Mein Lieber, mein sehr Lieber, ich fürchte, Sie haben recht, ich muss dieses Wort korrigieren […]. Als Sie mir, assistiert von ihrem Freund Fest, auf den faulen Zahn fühlten, taten mir alle meine Zähne weh. Meine Argumente konnten mich nicht überzeugen, und es ist gut, daß Sie die höhere Freundlichkeit hatten, nicht zu freundlich mit mir in diesem heiklen Punkte zu sein.

Trotz solcher Selbstkorrekturen hält der Brief fest:

Kurz: meine Hoffnung auf die Fähigkeit der kommunistischen Arbeiterbewegung, sich am eigenen Schopf aus dem Sumpf zu ziehen, mag so übertrieben sein wie Ihr Wohlgefallen, lieber Marcel-Reich-Ranicki, an der Bundesrepublik Deutschland.

Während Reich-Ranicki 1958 von einer Reise in die Bundesrepublik nicht nach Polen zurückkehren wollte, war Biermann 1976 nach einem Konzert in Köln schockiert über die Nachricht, dass ihm die DDR die Rückkehr untersagte. Er hielt trotz aller Enttäuschungen und bei aller Kritik an der politischen Realität im Osten Europas an den sozialistischen Ideen fest, während Reich-Ranicki sich bei allem Verständnis für deren Anziehungskraft desillusioniert von ihnen verabschiedet hatte.
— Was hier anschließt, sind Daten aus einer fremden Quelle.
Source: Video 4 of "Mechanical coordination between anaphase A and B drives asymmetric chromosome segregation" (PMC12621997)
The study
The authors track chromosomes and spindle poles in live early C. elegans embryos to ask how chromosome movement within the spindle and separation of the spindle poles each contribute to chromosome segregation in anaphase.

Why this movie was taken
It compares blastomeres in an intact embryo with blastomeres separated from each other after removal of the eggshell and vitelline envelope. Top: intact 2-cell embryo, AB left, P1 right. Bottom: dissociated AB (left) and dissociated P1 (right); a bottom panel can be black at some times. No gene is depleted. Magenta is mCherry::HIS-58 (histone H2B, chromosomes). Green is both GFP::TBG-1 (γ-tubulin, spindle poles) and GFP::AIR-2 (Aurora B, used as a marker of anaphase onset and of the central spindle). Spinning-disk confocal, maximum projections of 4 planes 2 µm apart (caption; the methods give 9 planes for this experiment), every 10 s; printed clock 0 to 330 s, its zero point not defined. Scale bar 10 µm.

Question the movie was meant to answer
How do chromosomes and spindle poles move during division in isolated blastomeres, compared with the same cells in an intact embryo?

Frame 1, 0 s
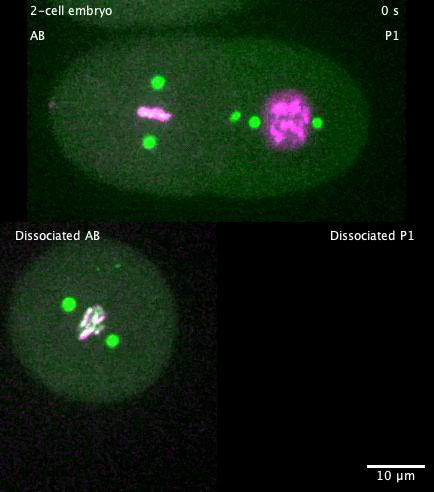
The two-cell C. elegans embryo divides asynchronously: the larger anterior cell, AB, normally enters mitosis about two minutes before the germline-lineage cell P1. In each, γ-tubulin-rich centrosomes organise a spindle that captures and aligns the chromosomes. At anaphase, sister chromatids can separate by moving toward the poles, by the poles moving apart, or by forces from the central spindle between them. Cortical dynein pulling on astral microtubules helps separate the poles, and it depends on cell shape, polarity and neighbour contact. Isolating the blastomeres tests how much segregation relies on that setting.

Intact AB is at metaphase: its chromosomes form a tight plate between poles about 10 µm apart, on an axis transverse to the embryo's long axis. P1 is still in prophase, with condensing chromosomes inside a nucleus that retains diffuse histone, so its envelope is probably still largely a barrier. Its centrosomes already flank the nucleus along the long axis. The extra spot near the AB–P1 boundary is probably AIR-2 on the midbody remnant of the first division.

Dissociated AB has rounded up and built a bipolar spindle of similar length, but its AIR-2-coated chromosomes remain loosely arranged, suggesting late prometaphase. Dissociated P1 is not yet shown.

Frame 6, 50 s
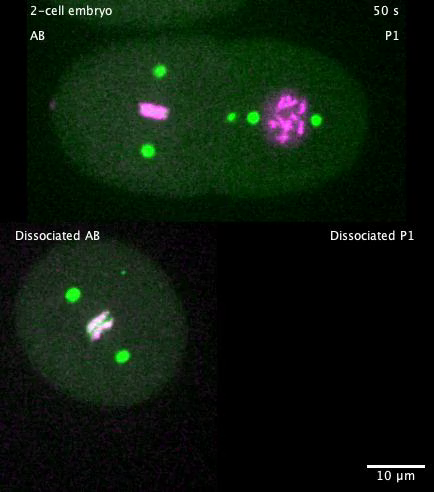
Both AB spindles lengthen while their chromosomes still form a single mass. In intact AB the poles move steadily from about 10 to 14 µm apart, a little faster near the end. The plate becomes visibly thicker along the spindle axis, which suggests that sister chromatids are just starting to part, though two sets are not yet resolved.

Dissociated AB completes congression: its loose chromosomes gather into a compact plate by about 40 s, and by 50 s they look like two close parallel bands, probably early anaphase. Its poles reach a similar separation, less smoothly, perhaps because the spindle tilts in depth as it turns. Elongation therefore does not require the eggshell or P1 contact. Astral pulling at AB's own cortex could drive it, but so could outward sliding within the spindle.

P1's poles stay about 11 µm apart as its chromosomes condense into distinct rods. Fading diffuse histone suggests the nuclear envelope is starting to leak, although a haze remains.

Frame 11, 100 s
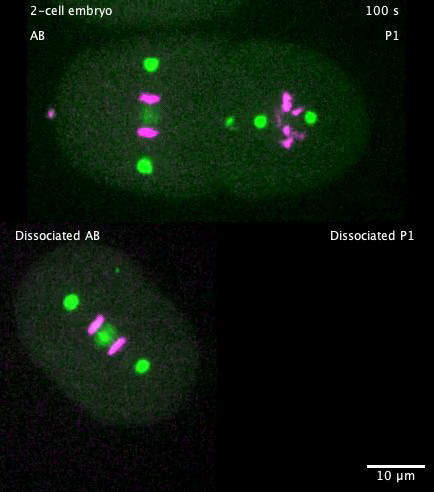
Both AB cells are in anaphase, and sisters part in two ways at once: the spindle lengthens and each set also moves a little closer to its pole. In intact AB, the resolved sets go from 2.7 to 5.9 µm apart between 60 and 100 s while the poles part from about 15 to 17.5 µm, slowing toward the end. Between 50 and 80–90 s each set comes roughly half a micrometre nearer its pole (about 6.3 to 5.8 µm), then stops, so spindle elongation matches about three-quarters of early segregation. Isolated AB shows the same split but runs slightly behind, at 5.1 µm between sets and 16.5 µm between poles, and the cell lengthens along its spindle.

AIR-2 leaves the chromatin for the central spindle in both cells, as expected when CDK1 activity falls. The movie cannot say which force moves the sets. In other intact embryos, cutting between pole and chromosomes sped up the poles but left chromatid separation unchanged, which favours the midzone (PMC13448692).

P1 loses most of its remaining nuclear histone haze between 50 and 80 s, marking envelope permeabilisation. Its poles then draw in from about 10.5 to 8.7 µm, probably as microtubules capture chromosomes, which gather toward the equator but remain unaligned: prometaphase.

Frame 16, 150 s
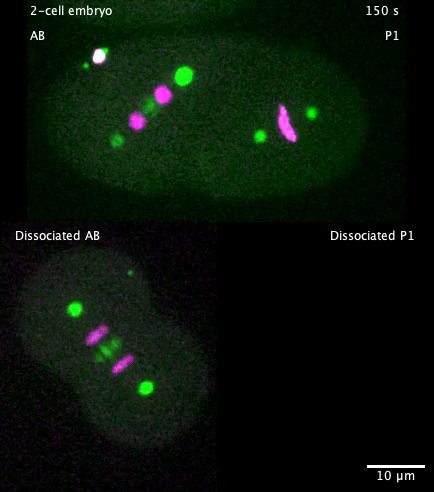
Both AB cells are in late anaphase, and elongation now accounts for all of segregation. Intact AB's poles reach 18.8 µm and its sets 7 µm apart by 130 s; isolated AB trails by about a micrometre (17.8 and 6.2 µm), reaching 18.3 and 6.7 µm at 150 s. Each set stays nearly 6 µm from its pole. Isolated AB's flanks pinch in from about 110–120 s, some 60 s after its sisters part, and the furrow deepens around AIR-2 patches, probably bundled microtubules. Cytokinesis thus starts without eggshell or neighbour.

Intact AB's spindle swings about 40°, and after 130 s it also tilts in depth, so its later shortening to 16 µm is probably foreshortening. The polar body and presumed midbody remnant travel round AB by a similar angle in the same sense, so the cell surface turns with the spindle. This matches AB's known skew of about 37°, attributed to chiral actomyosin flow (PMC7394549). P1's spindle turns about 20° the opposite way, probably dragged passively through the shared contact. The isolated AB spindle barely turns.

P1 completes congression: chromosomes gather from a ring-like array into a compact plate by 130–140 s, as its poles widen from about 8.3 to 9.7 µm. It is now at metaphase.

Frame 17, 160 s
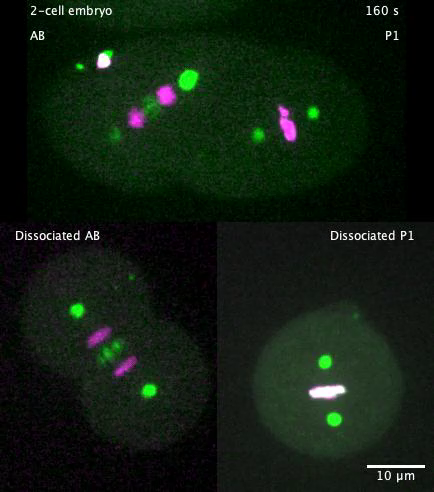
Isolated P1 enters the comparison with a bipolar metaphase spindle. A compact plate lies midway between poles about 10 µm apart, and AIR-2 overlaps the histone along it, as expected before anaphase. P1 can therefore hold an aligned spindle of near-normal length without eggshell or AB contact, even though its cell body is almost round. Its panel simply starts here, probably so that it matches intact P1 by mitotic stage, so its timing says nothing about a delay relative to AB. The small cortical spot with AIR-2 or γ-tubulin signal could be a midbody remnant.

Intact P1 also stays in metaphase, its poles about 10 µm apart. The plate looks uneven, perhaps because it tilts in depth, but no sister sets have separated.

In isolated AB, segregation continues slowly (about 18.6 µm between poles, 6.9 µm between sets) while the furrow deepens slightly. Intact AB's spindle keeps turning, by about another 7°, and one pole fades further, consistent with continued tilting.

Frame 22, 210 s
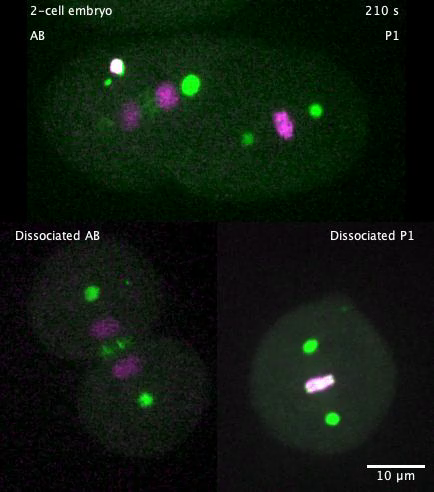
Both P1 cells pass from metaphase into early anaphase, repeating AB's sequence. Pole separation rises steadily from about 10 to 13 µm in isolated P1 and nearly as much in intact P1. Each plate stays compact until about 200 s, then thickens at 210 s into two barely resolved parallel bands. Spindle elongation therefore starts before sisters visibly part, and neither eggshell nor AB contact is needed for its near-normal pace. P1's own cortex could supply the pull, though outward pushing within the spindle is not excluded. AIR-2 remains on the isolated plate, as expected this early.

Isolated AB enters telophase: its chromatin swells and dims, probably decondensing as nuclei reform, while the furrow deepens around narrowing AIR-2 patches. Its poles still part, from 18.5 to 20.5 µm, but its chromatin masses only from 6.9 to 7.7 µm, so each centrosome pulls ahead of its chromatin by about 0.6 µm. Poles and chromatin can therefore move at different rates. Intact AB's chromatin swells similarly, but its tilted spindle makes distances unreliable.

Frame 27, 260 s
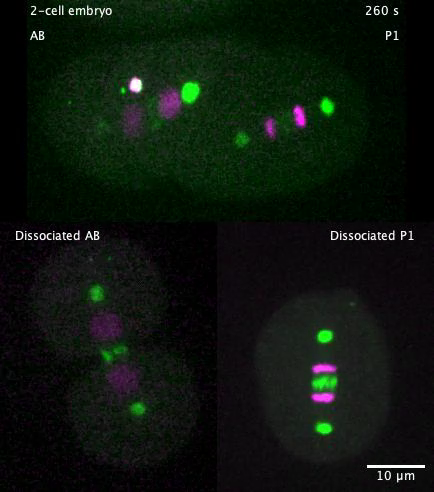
Both P1 cells carry out anaphase with almost the same geometry. In isolated P1 the poles part from about 13 to 16 µm while the sister sets go from barely resolved to 5 µm apart, and intact P1 ends at about 16 and 5.4 µm. Spindle elongation supplies roughly 70% of isolated P1's segregation. The rest comes from each set moving half a micrometre or more nearer its pole (about 6 to 5.4 µm), mostly by 240 s. The step is small, but it repeats AB's early anaphase in size and timing, so it is probably real chromosome-to-pole shortening.

AIR-2 leaves P1's chromatin for the central spindle, appearing between the sets by 220 s and concentrating into a midzone bar. The isolated spindle rocks by 10–15°, its poles broaden across the spindle axis, and the cell elongates along it. Together these hint at astral pulling by P1's own cortex, though midzone sliding could still contribute.

Isolated AB's poles barely advance (about 20.5 to 21 µm), yet its swelling, rounding chromatin masses part from 7.7 to over 9 µm, mostly after 240 s. The re-forming nuclei are therefore probably being drawn toward their centrosomes. Intact AB's chromatin also swells.

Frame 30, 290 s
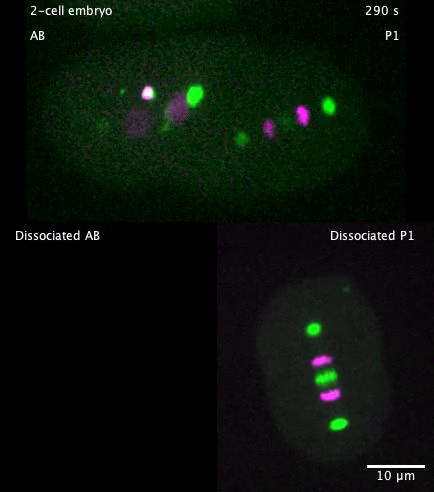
Both P1 cells continue through anaphase, and in the isolated one spindle elongation accounts for essentially all of the segregation. Its poles part from about 16 to 17 µm and its sister sets from 5 to 6 µm, while each set stays 5–6 µm from its pole. The half-micrometre approach toward the poles that I noted earlier does not continue. Intact P1's sets reach a similar 6.3 µm, but its poles appear to stall near 16 µm, perhaps because the spindle tilts in depth (one pole is dim).

Isolated P1's midzone AIR-2 bar becomes slightly narrower and more compact, probably as antiparallel microtubules bundle. The cell lengthens and its flanks flatten, perhaps just before furrowing. Its spindle swings about 15°, and a cortical spot moves the same way, so part of this swing is probably the whole cell turning.

Isolated AB's midzone patches draw together between the daughters by 280 s, consistent with furrow closure, with its poles steady near 21 µm. Its recording then ends.

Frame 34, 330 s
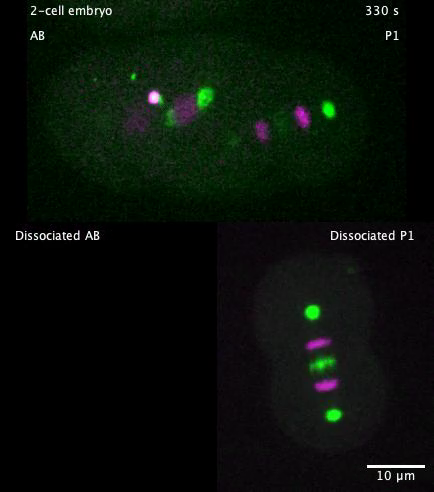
Both P1 cells reach late anaphase, and isolated P1 starts cytokinesis without eggshell or neighbour. Shallow furrows appear on both its flanks, level with the midzone, by 320–330 s, confirming that the earlier flattening preceded furrowing. This is about 100 s after its sisters parted, later than in isolated AB (about 60 s). Its AIR-2 bar breaks into patches, as in AB, probably bundled microtubules. Its poles part from about 17 to 18 µm and its sister sets from 6 to 7.3 µm, while each set stays 5–6 µm from its pole, so segregation still proceeds by elongation. The dimming, broadening chromatin may be starting to decondense.

Intact P1's sets reach a similar 7.4 µm and its poles about 17 µm, so the apparent stall near 16 µm did not last. The fading anterior pole makes that length a minimum.

Intact AB's nuclei dim further. The midzone AIR-2 between them gathers into a compact, brighter body, probably a forming midbody, as in isolated AB. AB's clear pole shrinks and becomes uneven, probably as pericentriolar material disassembles at mitotic exit. Overall, isolation leaves segregation largely intact, but cortical pulling and midzone sliding remain unseparated.

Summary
One-cell-pair recordings show each *C. elegans* blastomere aligning its chromosomes between γ-tubulin-rich poles and then segregating sisters mainly by lengthening the spindle, with a small, early chromosome-to-pole movement. Intact AB starts at metaphase (0 s). Isolated AB finishes congression by about 40 s. In both, the spindle lengthens before sisters part at 50–60 s, and poles are 16.5–17.6 µm apart at 100 s. AIR-2 leaves the chromatin for the midzone, as expected after CDK1 activity falls. Isolated AB begins furrowing at 110–120 s, and its chromatin swells into re-forming nuclei by 260 s.

P1 follows later. Intact P1 loses most of its remaining nuclear histone haze at 50–80 s, aligns by 130–140 s and separates its sisters from about 210 s. Isolated P1, shown from metaphase at 160 s, does the same and shows furrows by 320–330 s. Cortical pulling and midzone sliding could both drive elongation, and the movie does not separate them.

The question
The movie answers partly. Isolated blastomeres keep the normal pattern: poles part first, and sister sets then separate as each moves about half a micrometre nearer its pole. In early anaphase, spindle elongation matches roughly 70–75% of sister separation; later it matches all of it until telophase. This holds for AB and P1, intact and isolated, although tilt makes intact P1 less certain. For AB, isolation leaves a small lag: at 130 s, sets are 7.0 µm apart when intact and 6.2 µm when isolated, with poles at 18.8 and 17.8 µm. For P1, 260 s gives 5–5.4 µm between sets, and 330 s about 7.4 µm in both, with poles 17–18 µm apart. Eggshell and neighbour contact are therefore not required for near-normal segregation.

Small differences remain unresolved, because each condition is one cell, the intact spindles tilt in depth, and the clock zero is undefined. Intact AB cannot be measured reliably after about 130 s.

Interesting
1. Chromosome-to-pole shortening is brief and much the same size everywhere. Half-spindles lengthen before sisters part, to about 6 µm, then each set moves roughly half a micrometre back toward its pole within 20–40 s. In isolated AB, centrosomes later pull ahead of chromatin again (5.8 to 6.4 µm by 210 s). Poles and chromosomes may thus answer to partly separate forces, as laser cutting in other intact embryos suggests (PMC13448692). Confidence is moderate. Kinetochore and centriole tracking in 3D, with midzone cutting in isolated cells, would test it.

2. P1 may furrow later after sister separation than AB. Isolated AB's flanks pinch in about 60 s after its sisters part; isolated P1 takes about 100 s. P1's weaker cortical tension (PMC3254656 reports higher tension in AB) could contribute. Confidence is low, with one cell each. Cortical myosin imaging in many isolated pairs would test it. The two lobes of isolated P1 are still too similar at 330 s to show whether it divides unequally.

3. Intact AB turns as a whole, and P1 turns against it. AB's spindle swings about 40° at 100–150 s with the polar body and midbody remnant, while P1's spindle tilts about 20° the opposite way. AB's skew is known and depends on chiral cortical flow (PMC7394549); P1's turn is probably passive. Isolated AB barely turns then, but its spindle and furrow rotate by about 20–30° between 160 and 280 s, which could be free-cell drift. Confidence is moderate for AB, low for P1. Cortical myosin imaging and partial RhoA-pathway depletion would help.

Die Freundschaft beider blieb über derart differierende Einstellungen hinweg bestehen, auch im Literaturstreit um Christa Wolf im Jahr 1990, in dem Biermann die Schriftstellerin mitten im Prozess der deutschen Einheit sehr viel wohlwollender einschätzte als sein Freund. In seiner Autobiographie erzählt Biermann, wie ihm von Reich-Ranicki 1991 die Ehrung mit dem Büchner-Preis angekündigt wurde:

Im April 1991 rief mich Marcel Reich-Ranicki an: „Nach menschlichem Ermessen“ müsse ich den Büchner-Preis kriegen. Obwohl er nicht in der Jury sitze, habe er alles vorgearbeitet. Er habe schon einmal den Lessing-Preis für Walter Jens erwirkt, auch das, obwohl er nicht in der Jury gesessen habe. Das sei keine Kleinigkeit, und eigentlich müsse er zwanzig Prozent Provision verlangen. „Sie kriegen keinen Pfennig, aber Ihrer Frau gebe ich freiwillig dreißig Prozent“, flapste ich zurück.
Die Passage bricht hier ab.